Death penalty in major crimes not a given

High-profile criminals often escape maximum due to mitigating factors
2011-01-23T00:00:00Z 2011-01-23T00:33:57Z Death penalty in major crimes not a givenMarisa Taylor Mcclatchy Newspapers Arizona Daily Star
January 23, 2011 12:00 am  • 

WASHINGTON - Reacting to the Arizona shooting with anger, sadness and shock, a majority of Americans think that suspect Jared Loughner should be sent to death row if he's convicted, according to one poll. But if statistics are any indication, he has a good chance of escaping execution.

Federal prosecutors have had little luck persuading juries to send defendants to death row.
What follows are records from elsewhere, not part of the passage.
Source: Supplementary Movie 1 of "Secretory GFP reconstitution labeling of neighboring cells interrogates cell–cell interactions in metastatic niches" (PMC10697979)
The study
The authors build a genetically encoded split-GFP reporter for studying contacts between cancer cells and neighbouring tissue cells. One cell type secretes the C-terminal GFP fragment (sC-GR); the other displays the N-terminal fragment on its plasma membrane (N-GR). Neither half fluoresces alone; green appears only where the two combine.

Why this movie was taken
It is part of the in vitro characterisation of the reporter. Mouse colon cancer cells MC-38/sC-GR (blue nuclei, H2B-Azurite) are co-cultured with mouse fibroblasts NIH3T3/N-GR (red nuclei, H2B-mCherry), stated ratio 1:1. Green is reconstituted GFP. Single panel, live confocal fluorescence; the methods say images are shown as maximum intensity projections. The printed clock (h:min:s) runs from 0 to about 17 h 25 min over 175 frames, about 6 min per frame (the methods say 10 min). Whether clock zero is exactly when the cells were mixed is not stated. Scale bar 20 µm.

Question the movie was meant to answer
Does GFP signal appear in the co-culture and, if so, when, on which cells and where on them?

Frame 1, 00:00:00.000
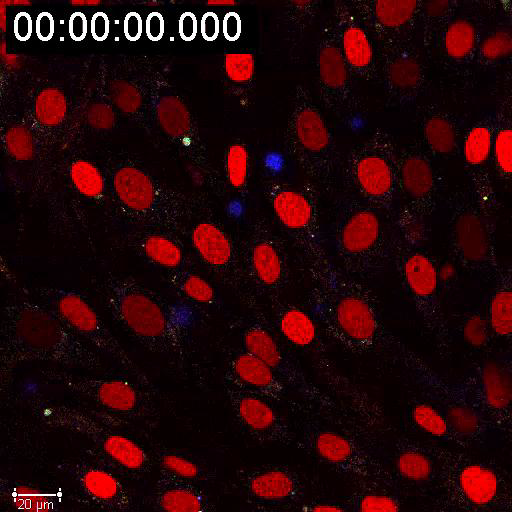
This co-culture tests whether one cell can mark another with a protein it releases. MC-38 colon cancer cells, identified by H2B-Azurite nuclei, secrete the C-terminal GFP fragment. NIH3T3 fibroblasts, identified by H2B-mCherry nuclei, hold the N-terminal fragment on their plasma membrane. If secreted fragment reaches a fibroblast and pairs there, the complete GFP should fluoresce on the fibroblast surface, where it may stay or be internalised. Secretion, diffusion, capture and chromophore maturation all take time; in other split-GFP systems, maturation alone takes tens of minutes to hours. Whether the label stays with touching neighbours or spreads further depends on how far free fragment travels before capture.

At clock zero the fibroblasts have no GFP outlining their surfaces. Their smooth, oval, well-spaced nuclei suggest a spread, healthy, nearly continuous layer, and the varied H2B-mCherry brightness probably reflects uneven expression or nuclear depth. Only a handful of cancer nuclei are visible, small and dim, so fibroblasts far outnumber them here despite the stated 1:1 ratio. The cancer cells may be recently added and still poorly attached, or partly outside the imaged depth. The few compact bright granules appear in several channels, so they are more likely autofluorescent debris or vesicles than reconstituted GFP.

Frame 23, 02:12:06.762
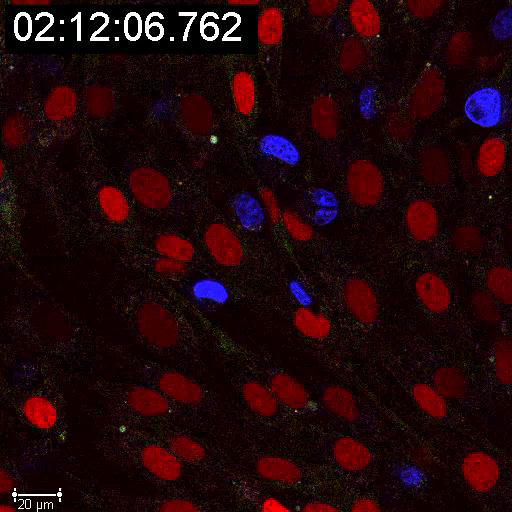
The cancer cells are settling into the fibroblast layer, which supports the earlier guess that they were poorly attached or above the imaged depth. Their H2B-Azurite nuclei grow from small, dim spots into broad, textured ovals, most rapidly after about 1 h, as expected when rounded cells spread and flatten. A focus shift could contribute, but nearby fibroblast nuclei do not enlarge similarly. Instead, several beside the arriving cells narrow or become indented, so the cancer cells are probably wedging among the fibroblasts and pressing on them. One closely paired cancer nucleus could be two daughters or a single lobed nucleus; no mitosis is clear here.

From about 1.5 h, faint GFP-channel signal emerges along thin, elongated strips resembling fibroblast processes, some near the new cancer nuclei. This is probably the first reconstituted GFP on fibroblast membrane, but it remains barely above background. A strip far from any visible cancer nucleus leaves contact dependence unresolved.

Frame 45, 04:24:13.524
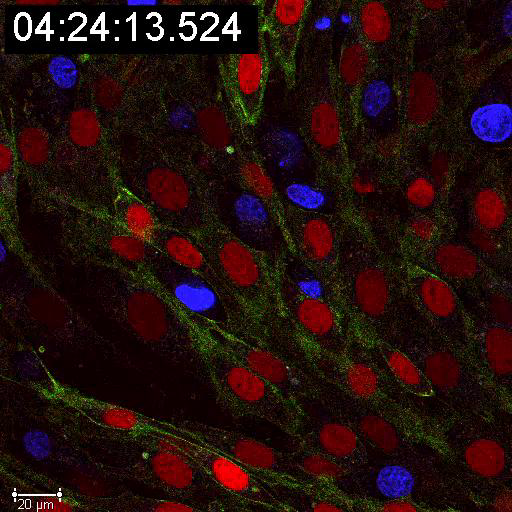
The fibroblasts are now displaying reconstituted GFP, confirming that the faint strips noted earlier were its first appearance. The signal builds gradually from about 2.5 h and follows spindle-shaped bodies, thin edges and tapered tips around H2B-mCherry nuclei, as expected for a membrane-anchored N-terminal fragment. Several cancer nuclei sit in dark gaps between labelled processes, so these secreting cells are not visibly retaining GFP; a general background rise would not spare them. The slow climb probably combines accumulating secreted fragment with chromophore maturation.

Labelling is uneven: some bright fibroblasts have no cancer nucleus immediately beside them. Secreted fragment may diffuse, although unlabelled cancer-cell bodies could still reach them, and fibroblasts probably differ in N-GR expression.

The paired cancer nucleus rounds into one body by about 3.3 h, favouring a folded single nucleus over daughters. Two neighbouring fibroblasts enter mitosis. In one, the chromatin is condensed by 3.5 h and two separate masses are in view by about 4.1 h. The other's large nucleus coarsens at 3.9 h and condenses by 4.0 h, and its chromosomes are still together at 4.4 h.

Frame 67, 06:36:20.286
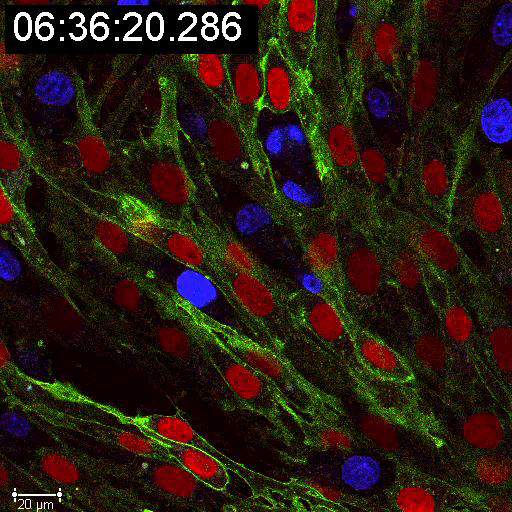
The fibroblasts keep accumulating reconstituted GFP faster than they lose it. Thin continuous rims now trace whole fibroblasts and their processes, including edges away from any cancer nucleus, so either soluble fragment binds all over the surface or the tethered complex spreads along the membrane. One clustered patch beside a fibroblast nucleus could be membrane ruffles or internalised GFP.

The cancer cells remain dark. Above the centre, two close cancer nuclei share a GFP-free area bordered by strongly labelled fibroblast membrane. One was blurred and became compact by 5.5 h, probably by moving into the imaged depth; its two lobes at the end do not establish division. Between 5.5 and 6.2 h, a neighbouring fibroblast nucleus narrows, slides past this pair and becomes oval again, suggesting migration through a tight space. Neighbours are bright, but strong labelling elsewhere still argues against strict contact dependence.

The second mitotic fibroblast noted earlier separates its chromatin by 4.5 h. Another, at the edge of a long, barely labelled territory, condenses its large, dim nucleus by 5.5 h, separates it by 5.8 h and yields two smaller nuclei. The layer therefore proliferates while labelling proceeds, including cells that carry almost no GFP.

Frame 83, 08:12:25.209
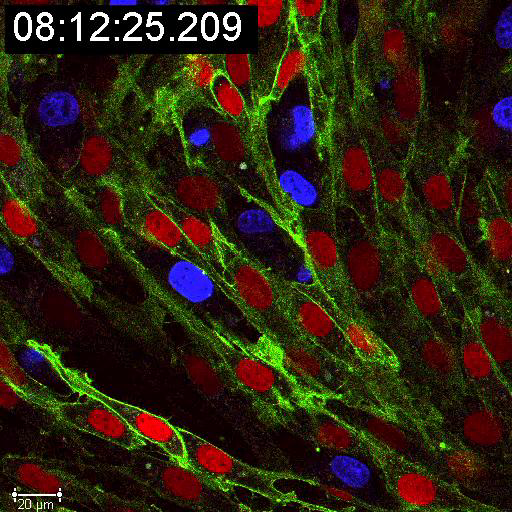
The fibroblasts are now carrying the reconstituted GFP as they crawl and remodel their edges, so local bright spots partly reflect membrane gathered into ruffles and processes, as well as new binding. A labelled process lengthens beside the cancer pair from about 6.9 h, reaching the small cancer nucleus beyond it by 7.4 h and thickening later. To its left, a broad lamella becomes ragged and withdraws into thin strands, probably retraction fibres. The earlier clustered patch disperses by about 7.7 h, favouring ruffled membrane over a stable internalised store.

In the lower layer, two fibroblast nuclei nearly overlap at 7.1 h and then separate, suggesting that the cells slid past each other. Bright processes border a cancer cell ahead of them, so motile fibroblasts can make new contacts after labelling.

The cancer cells still retain no visible GFP. The upper cancer nucleus draws its two lobes into one irregular mass, which argues against a completed division.

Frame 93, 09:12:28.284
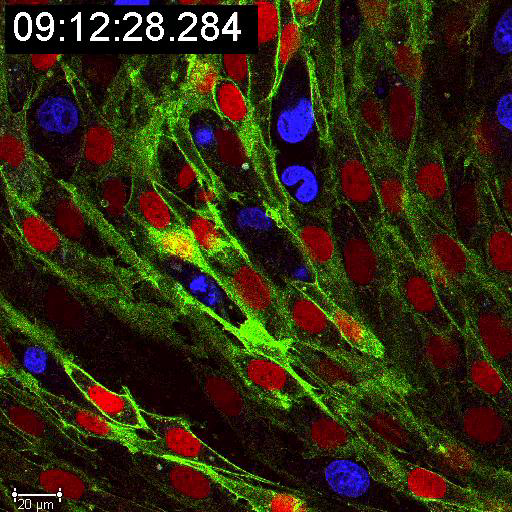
A central cancer cell has entered mitosis while the fibroblasts around it keep their reconstituted GFP. Its H2B-Azurite chromatin becomes coarsely textured by 8.5 h, as in prophase, and then condenses into an irregular mass by 8.7 h. By 9.2 h the mass is uneven and partly split, so this may be early anaphase seen at an angle or poorly aligned chromosomes; two daughters are not yet established. The whole cell body stays GFP-free, so even a dividing secretor shows no surface labelling.

Above it, a fibroblast also divides, probably: its dim nucleus condenses by 8.7 h and two small chromatin masses appear by 9.2 h. In the nearby pair, the lower cancer nucleus folds into a lasting kidney shape, reinforcing that lobing here is not division.

In the lower layer, a labelled fibroblast's nucleus travels about 22 µm toward a cancer cell. Labelled membrane gathers into a dense knot beside the mitotic cell, and GFP also brightens over a blurred H2B-mCherry signal there, probably an overlapping or rounding fibroblast.

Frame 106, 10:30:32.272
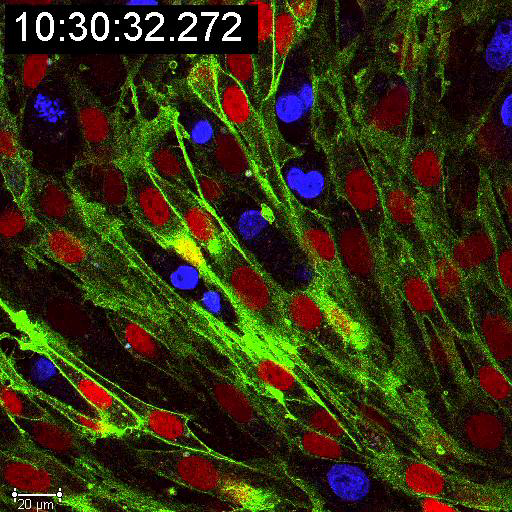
The central cancer cell has completed nuclear division, which settles the earlier doubt about anaphase. Its chromatin separates into two masses by 9.4 h, and these decondense into rounded nuclei of unequal visible size by 10.5 h. A second cancer cell, toward the upper left, then enters mitosis: its chromatin coarsens around 10.1-10.3 h and lies as scattered chromosomes by 10.5 h, consistent with prometaphase. Both secretors stay GFP-free. The fibroblast that probably divided above now has two oval nuclei drawing apart, supporting that reading.

The fibroblasts keep remodelling labelled membrane around cancer cells. In the lower layer, a process beside one thickens from about 9.4 h and gathers into a dense knot by 10.5 h, so crowding or overlap of membrane probably contributes as well as new binding.

From 9.8 h, another fibroblast's nucleus crosses about 55 µm of sparsely labelled territory in 42 min, fast for a fibroblast. Its GFP outline stays faint although its H2B-mCherry nucleus is among the brighter quarter here. If nuclear H2B-mCherry roughly follows N-GR, as in a related design that makes both from one transcript (PMC7468259), limited exposure of a recent arrival is a better guess than low N-GR.

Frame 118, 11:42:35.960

Of 467 defendants whom U.S. attorneys general in Washington have authorized to face the federal death penalty since it was instituted in 1988, only 15 percent have received it.

The list of criminals who've escaped federal death row includes convicted killers: Unabomber Ted Kaczynski, Oklahoma City bomber Terry Nichols and Olympic Park bomber Eric Rudolph.

Experts say the cases reveal something about the death penalty that Loughner's attorneys undoubtedly will use to their advantage: Once juries or prosecutors know the details of suspects' lives and circumstances - even in the most heinous cases - they can be hesitant to mete out the ultimate punishment.

When questions are raised about the defendant's mental state, as in Loughner's case, that decision can be even more difficult, even for staunch supporters of the death sentence.

"It's one thing in the abstract to say you're for the death penalty," said Gerald Zerkin, a senior assistant federal defender in Richmond, Va., who's represented several defendants charged with capital crimes, including convicted Sept. 11 plotter Zacarias Moussaoui. "It's something else entirely to hand down a death sentence."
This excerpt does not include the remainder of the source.